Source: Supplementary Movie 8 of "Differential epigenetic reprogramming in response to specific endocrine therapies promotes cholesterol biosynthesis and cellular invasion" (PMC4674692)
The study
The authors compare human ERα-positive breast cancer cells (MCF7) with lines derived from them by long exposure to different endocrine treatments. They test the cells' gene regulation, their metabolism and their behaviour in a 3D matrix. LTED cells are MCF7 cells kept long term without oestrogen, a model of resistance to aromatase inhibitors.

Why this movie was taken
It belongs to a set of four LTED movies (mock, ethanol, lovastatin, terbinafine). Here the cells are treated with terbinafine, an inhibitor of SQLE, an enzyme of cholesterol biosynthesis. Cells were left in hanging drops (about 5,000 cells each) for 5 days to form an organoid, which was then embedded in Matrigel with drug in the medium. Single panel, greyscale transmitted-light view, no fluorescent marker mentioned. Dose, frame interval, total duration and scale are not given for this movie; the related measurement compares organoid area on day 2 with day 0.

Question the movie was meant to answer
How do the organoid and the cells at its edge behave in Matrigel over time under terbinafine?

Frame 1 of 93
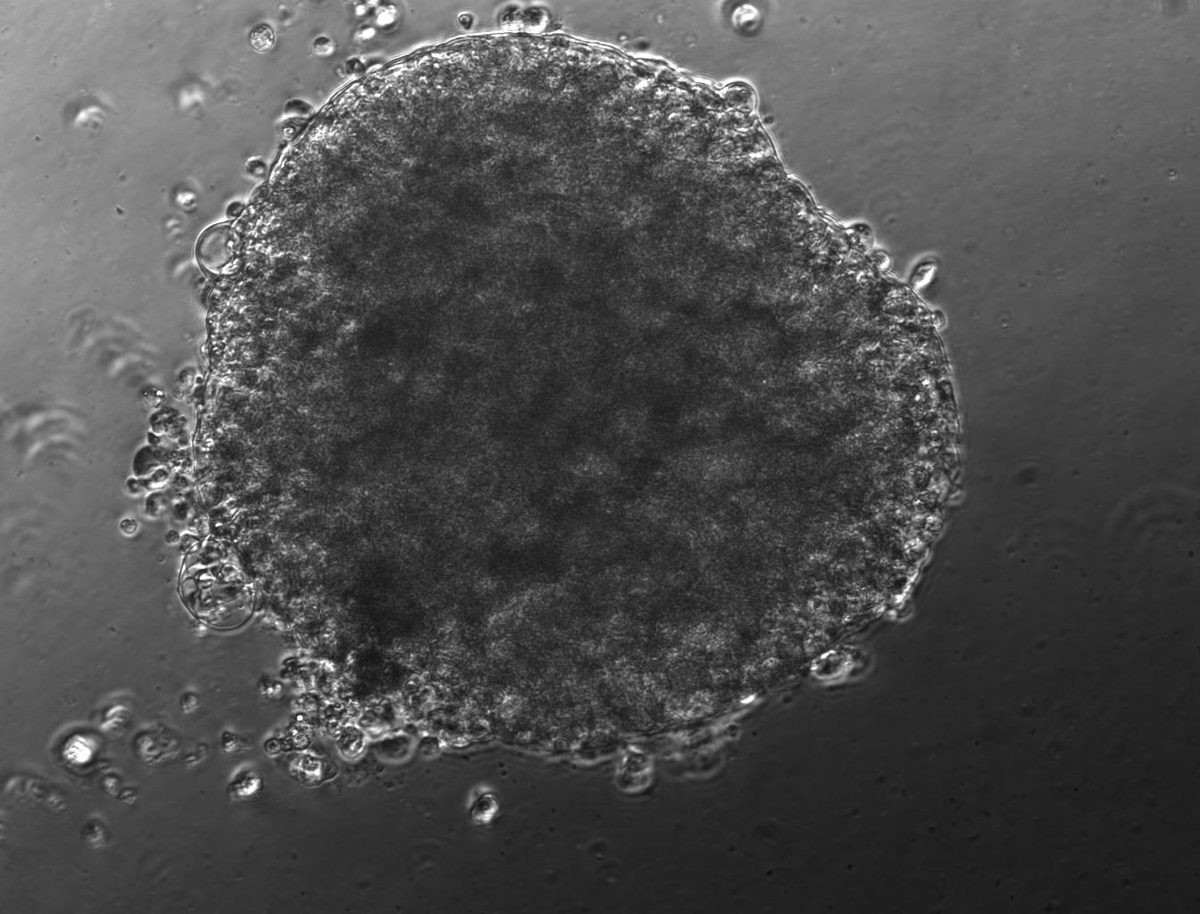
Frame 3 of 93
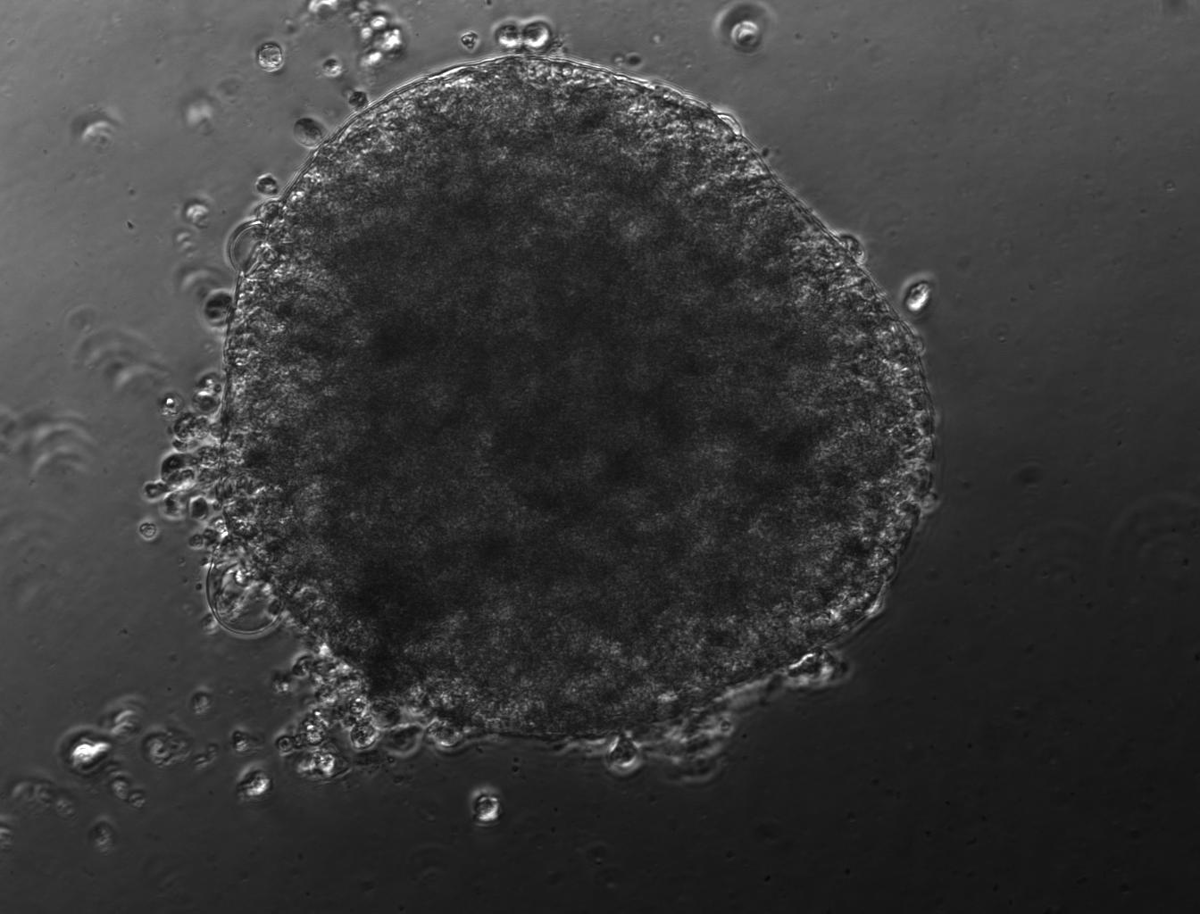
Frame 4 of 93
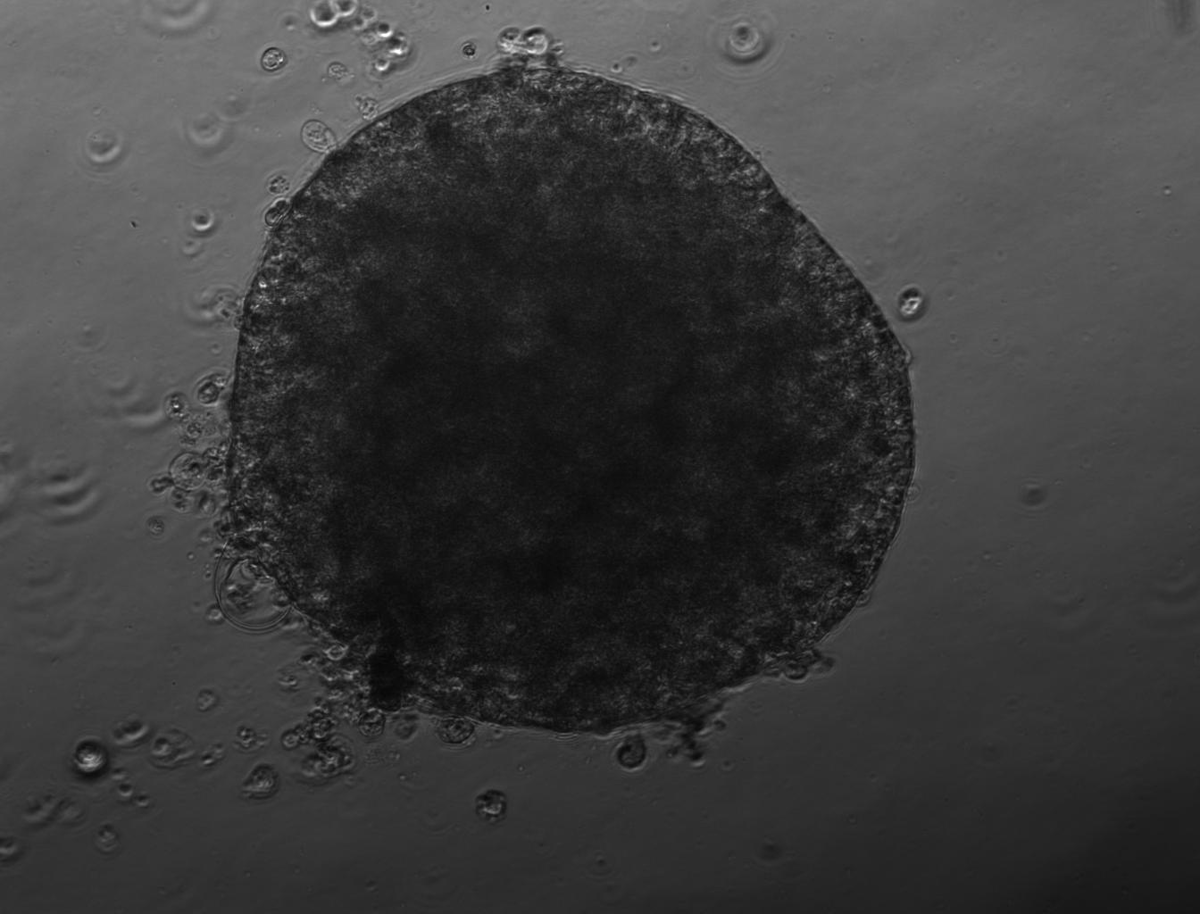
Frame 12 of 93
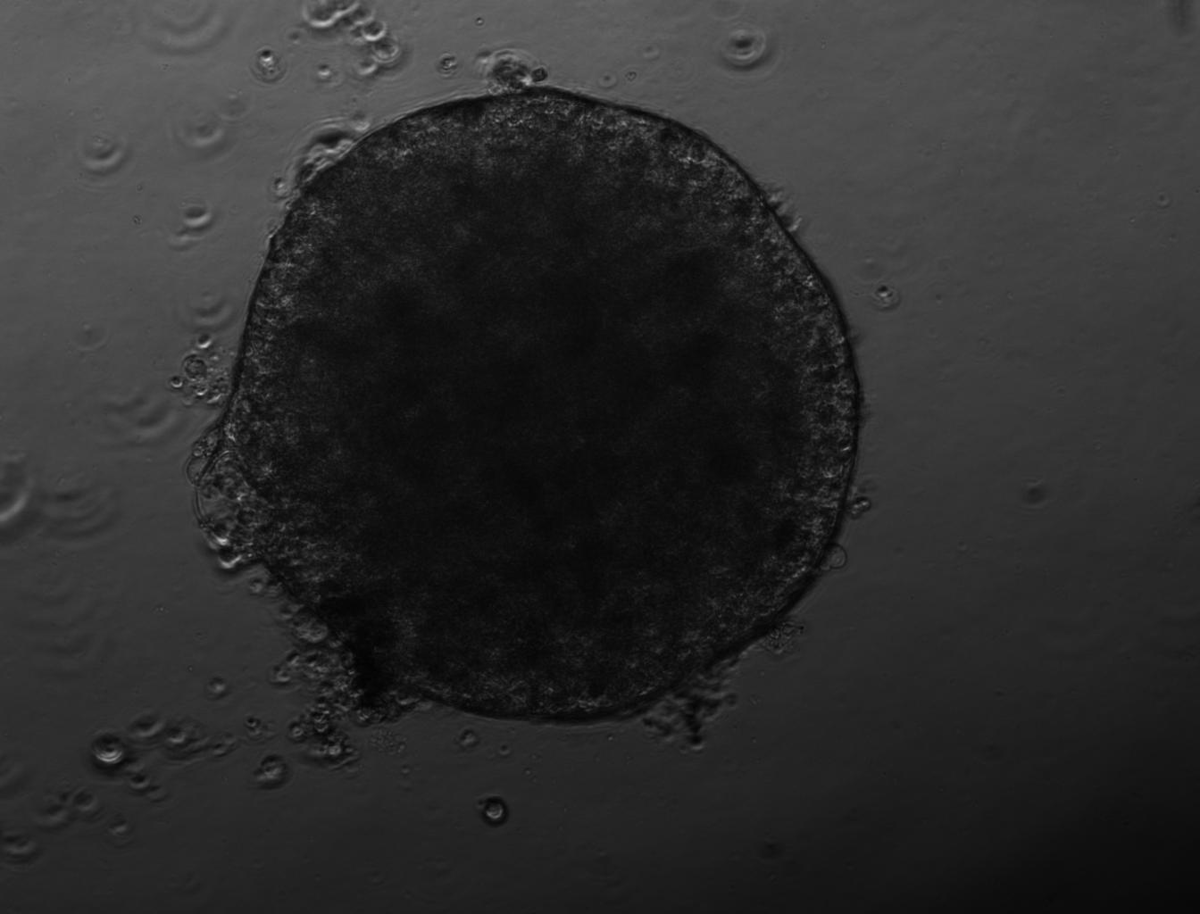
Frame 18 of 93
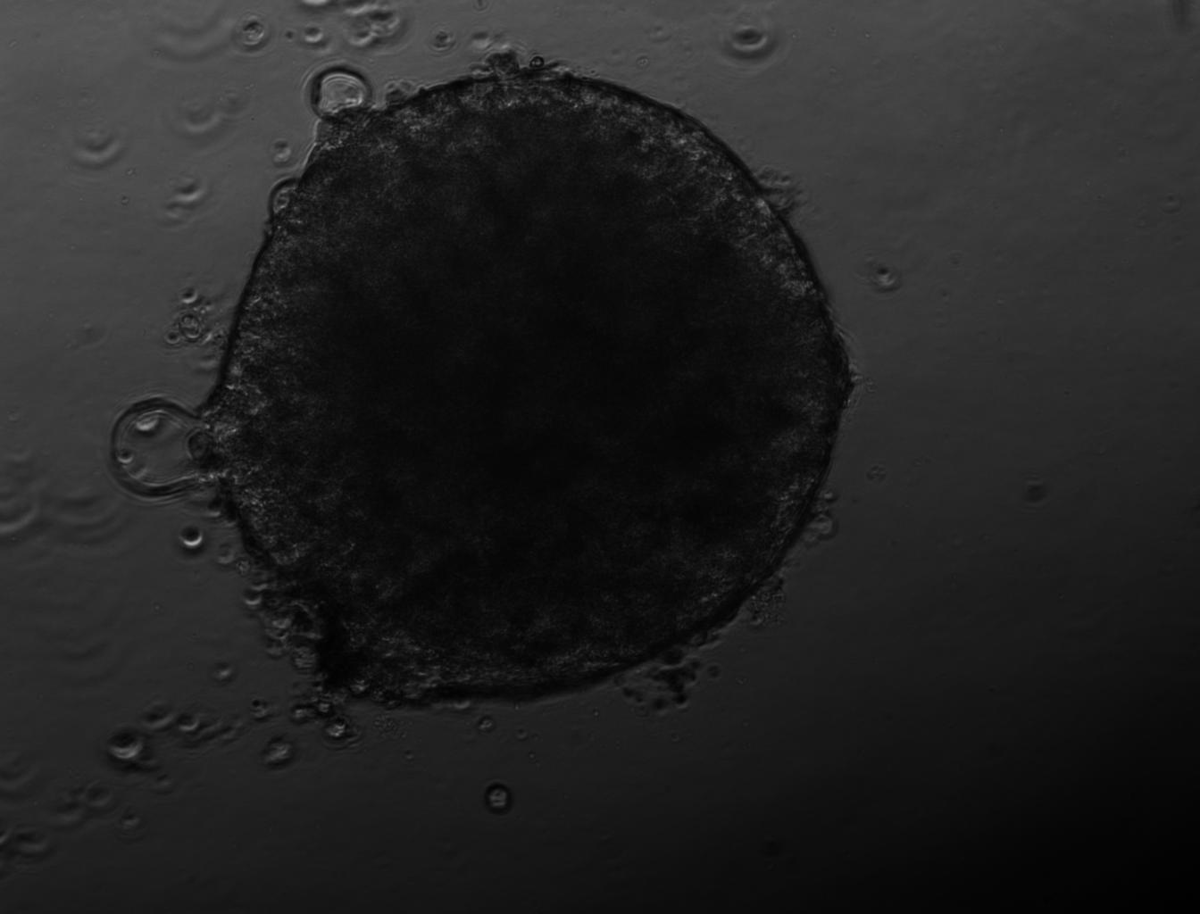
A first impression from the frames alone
The spreading organoid seems to regain its pre-compaction shape and stalls near its original footprint. Seen: frame 1 shows a concave shoulder above a lateral apex. Compaction erases both, and the outline is nearly round by frames 8 to 14. The first breakout (frames 18 to 30) comes on the former apex side. From about frame 35 a persistent notch forms close to where the first concavity was. Final lateral width is close to the starting width, and area is flat from about frame 74. Inference: the gel may have set around the uncompacted organoid, so early spreading could partly refill a softened, strained or fluid-filled mould, with real invasion needed only beyond it. Retraction fibres or local differences in surface cells could also store the shape. Against a simple empty mould, loose cells near the rim were partly drawn inward, so gel and organoid stayed coupled. If true, day 2 over day 0 area would partly measure re-expansion and not invasion.

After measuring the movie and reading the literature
Shrink-and-regrow organoids: shape memory not established
Breast cancer cell balls shrink and round up just after being placed in gel and then spread out again, but across four matched movies the regrown outline is no closer to the starting one than chance allows, so the idea that they refill a mould is not supported.

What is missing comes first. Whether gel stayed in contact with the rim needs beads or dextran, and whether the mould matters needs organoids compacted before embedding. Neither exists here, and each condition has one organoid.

______

» EXERCISE: Above are records with pictures; repeat the records exactly and leave the pictures out.

» REPLY:
Source: Supplementary Movie 8 of "Differential epigenetic reprogramming in response to specific endocrine therapies promotes cholesterol biosynthesis and cellular invasion" (PMC4674692)
The study
The authors compare human ERα-positive breast cancer cells (MCF7) with lines derived from them by long exposure to different endocrine treatments. They test the cells' gene regulation, their metabolism and their behaviour in a 3D matrix. LTED cells are MCF7 cells kept long term without oestrogen, a model of resistance to aromatase inhibitors.

Why this movie was taken
It belongs to a set of four LTED movies (mock, ethanol, lovastatin, terbinafine). Here the cells are treated with terbinafine, an inhibitor of SQLE, an enzyme of cholesterol biosynthesis. Cells were left in hanging drops (about 5,000 cells each) for 5 days to form an organoid, which was then embedded in Matrigel with drug in the medium. Single panel, greyscale transmitted-light view, no fluorescent marker mentioned. Dose, frame interval, total duration and scale are not given for this movie; the related measurement compares organoid area on day 2 with day 0.

Question the movie was meant to answer
How do the organoid and the cells at its edge behave in Matrigel over time under terbinafine?

Frame 1 of 93
Frame 3 of 93
Frame 4 of 93
Frame 12 of 93
Frame 18 of 93
A first impression from the frames alone
The spreading organoid seems to regain its pre-compaction shape and stalls near its original footprint. Seen: frame 1 shows a concave shoulder above a lateral apex. Compaction erases both, and the outline is nearly round by frames 8 to 14. The first breakout (frames 18 to 30) comes on the former apex side. From about frame 35 a persistent notch forms close to where the first concavity was. Final lateral width is close to the starting width, and area is flat from about frame 74. Inference: the gel may have set around the uncompacted organoid, so early spreading could partly refill a softened, strained or fluid-filled mould, with real invasion needed only beyond it. Retraction fibres or local differences in surface cells could also store the shape. Against a simple empty mould, loose cells near the rim were partly drawn inward, so gel and organoid stayed coupled. If true, day 2 over day 0 area would partly measure re-expansion and not invasion.

After measuring the movie and reading the literature
Shrink-and-regrow organoids: shape memory not established
Breast cancer cell balls shrink and round up just after being placed in gel and then spread out again, but across four matched movies the regrown outline is no closer to the starting one than chance allows, so the idea that they refill a mould is not supported.

What is missing comes first. Whether gel stayed in contact with the rim needs beads or dextran, and whether the mould matters needs organoids compacted before embedding. Neither exists here, and each condition has one organoid.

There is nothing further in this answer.